INSTRUCTIONS FOR THE TASK:
Comb the records below for the string "imaging" and copy each line where it turns up.

+ + + +

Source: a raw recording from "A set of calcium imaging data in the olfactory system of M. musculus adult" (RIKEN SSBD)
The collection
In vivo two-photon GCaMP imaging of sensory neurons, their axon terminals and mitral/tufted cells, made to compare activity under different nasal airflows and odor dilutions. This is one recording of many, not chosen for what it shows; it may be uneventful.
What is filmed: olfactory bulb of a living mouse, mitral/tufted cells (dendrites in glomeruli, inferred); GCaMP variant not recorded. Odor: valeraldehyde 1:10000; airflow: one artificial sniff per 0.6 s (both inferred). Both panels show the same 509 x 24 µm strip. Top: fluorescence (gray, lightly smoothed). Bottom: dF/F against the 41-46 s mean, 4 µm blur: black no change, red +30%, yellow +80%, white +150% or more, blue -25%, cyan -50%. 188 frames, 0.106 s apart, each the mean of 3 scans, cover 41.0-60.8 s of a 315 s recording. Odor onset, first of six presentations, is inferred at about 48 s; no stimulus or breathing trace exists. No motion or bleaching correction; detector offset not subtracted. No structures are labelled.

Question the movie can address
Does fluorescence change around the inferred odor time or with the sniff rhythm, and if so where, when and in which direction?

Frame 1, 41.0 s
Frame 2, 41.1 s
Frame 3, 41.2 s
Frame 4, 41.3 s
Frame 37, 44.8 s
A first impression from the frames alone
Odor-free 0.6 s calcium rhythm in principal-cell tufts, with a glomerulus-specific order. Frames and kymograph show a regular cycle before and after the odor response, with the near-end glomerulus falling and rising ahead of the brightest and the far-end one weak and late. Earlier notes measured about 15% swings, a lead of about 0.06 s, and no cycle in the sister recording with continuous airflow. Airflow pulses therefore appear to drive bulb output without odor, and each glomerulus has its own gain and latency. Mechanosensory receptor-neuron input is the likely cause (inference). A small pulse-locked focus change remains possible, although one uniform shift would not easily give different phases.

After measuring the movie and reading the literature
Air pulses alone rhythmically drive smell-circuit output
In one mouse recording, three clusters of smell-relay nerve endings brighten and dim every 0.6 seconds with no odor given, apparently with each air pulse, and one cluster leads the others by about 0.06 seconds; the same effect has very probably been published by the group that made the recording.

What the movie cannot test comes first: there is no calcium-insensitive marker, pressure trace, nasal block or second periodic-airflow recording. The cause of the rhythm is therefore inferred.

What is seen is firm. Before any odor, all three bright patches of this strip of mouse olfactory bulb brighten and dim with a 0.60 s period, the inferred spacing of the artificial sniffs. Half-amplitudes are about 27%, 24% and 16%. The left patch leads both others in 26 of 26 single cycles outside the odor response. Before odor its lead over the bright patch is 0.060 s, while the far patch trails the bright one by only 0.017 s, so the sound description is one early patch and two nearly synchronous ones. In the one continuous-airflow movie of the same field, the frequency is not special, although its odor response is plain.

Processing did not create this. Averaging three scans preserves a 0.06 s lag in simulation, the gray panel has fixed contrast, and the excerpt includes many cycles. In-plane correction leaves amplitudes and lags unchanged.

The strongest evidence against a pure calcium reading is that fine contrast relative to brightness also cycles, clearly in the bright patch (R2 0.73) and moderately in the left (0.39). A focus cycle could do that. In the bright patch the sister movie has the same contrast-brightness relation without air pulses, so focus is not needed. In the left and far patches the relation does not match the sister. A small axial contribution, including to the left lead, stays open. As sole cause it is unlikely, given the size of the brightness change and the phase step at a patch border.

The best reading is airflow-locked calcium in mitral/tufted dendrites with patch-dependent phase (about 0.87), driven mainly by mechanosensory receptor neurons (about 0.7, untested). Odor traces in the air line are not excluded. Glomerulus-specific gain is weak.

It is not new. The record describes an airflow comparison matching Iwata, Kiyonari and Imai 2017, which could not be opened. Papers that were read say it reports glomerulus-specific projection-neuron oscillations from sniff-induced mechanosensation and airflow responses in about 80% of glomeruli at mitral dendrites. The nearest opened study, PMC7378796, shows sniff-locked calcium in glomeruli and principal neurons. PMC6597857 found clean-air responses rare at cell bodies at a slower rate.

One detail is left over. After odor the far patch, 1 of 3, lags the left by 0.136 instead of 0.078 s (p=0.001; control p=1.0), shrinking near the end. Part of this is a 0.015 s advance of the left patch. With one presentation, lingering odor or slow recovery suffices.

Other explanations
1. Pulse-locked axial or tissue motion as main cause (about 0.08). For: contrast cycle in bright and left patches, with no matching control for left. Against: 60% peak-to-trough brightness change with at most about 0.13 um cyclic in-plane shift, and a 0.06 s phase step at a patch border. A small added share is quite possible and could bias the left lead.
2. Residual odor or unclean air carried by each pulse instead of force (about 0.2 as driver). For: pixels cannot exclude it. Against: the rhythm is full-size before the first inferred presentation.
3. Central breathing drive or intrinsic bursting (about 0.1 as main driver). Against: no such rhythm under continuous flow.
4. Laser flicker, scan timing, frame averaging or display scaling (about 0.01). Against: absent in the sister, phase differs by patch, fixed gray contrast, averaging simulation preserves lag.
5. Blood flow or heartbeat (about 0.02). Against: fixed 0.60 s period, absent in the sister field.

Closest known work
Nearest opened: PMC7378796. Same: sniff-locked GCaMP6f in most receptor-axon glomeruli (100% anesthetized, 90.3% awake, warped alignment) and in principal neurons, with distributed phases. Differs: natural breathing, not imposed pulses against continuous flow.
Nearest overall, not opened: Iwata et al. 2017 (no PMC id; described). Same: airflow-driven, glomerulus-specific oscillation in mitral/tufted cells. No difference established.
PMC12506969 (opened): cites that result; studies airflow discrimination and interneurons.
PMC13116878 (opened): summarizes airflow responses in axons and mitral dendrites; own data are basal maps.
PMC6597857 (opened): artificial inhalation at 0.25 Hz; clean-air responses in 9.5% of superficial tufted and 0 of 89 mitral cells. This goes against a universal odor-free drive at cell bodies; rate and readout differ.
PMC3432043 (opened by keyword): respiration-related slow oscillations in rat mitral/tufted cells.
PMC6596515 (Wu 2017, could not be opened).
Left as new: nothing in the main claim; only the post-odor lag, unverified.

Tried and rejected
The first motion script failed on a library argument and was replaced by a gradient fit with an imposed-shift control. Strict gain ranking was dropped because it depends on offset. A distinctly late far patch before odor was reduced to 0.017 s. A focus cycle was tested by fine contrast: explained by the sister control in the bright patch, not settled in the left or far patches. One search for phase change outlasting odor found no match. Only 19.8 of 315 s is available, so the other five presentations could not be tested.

+ + + +

ANSWER SPACE:
Source: a raw recording from "A set of calcium imaging data in the olfactory system of M. musculus adult" (RIKEN SSBD)
In vivo two-photon GCaMP imaging of sensory neurons, their axon terminals and mitral/tufted cells, made to compare activity under different nasal airflows and odor dilutions. This is one recording of many, not chosen for what it shows; it may be uneventful.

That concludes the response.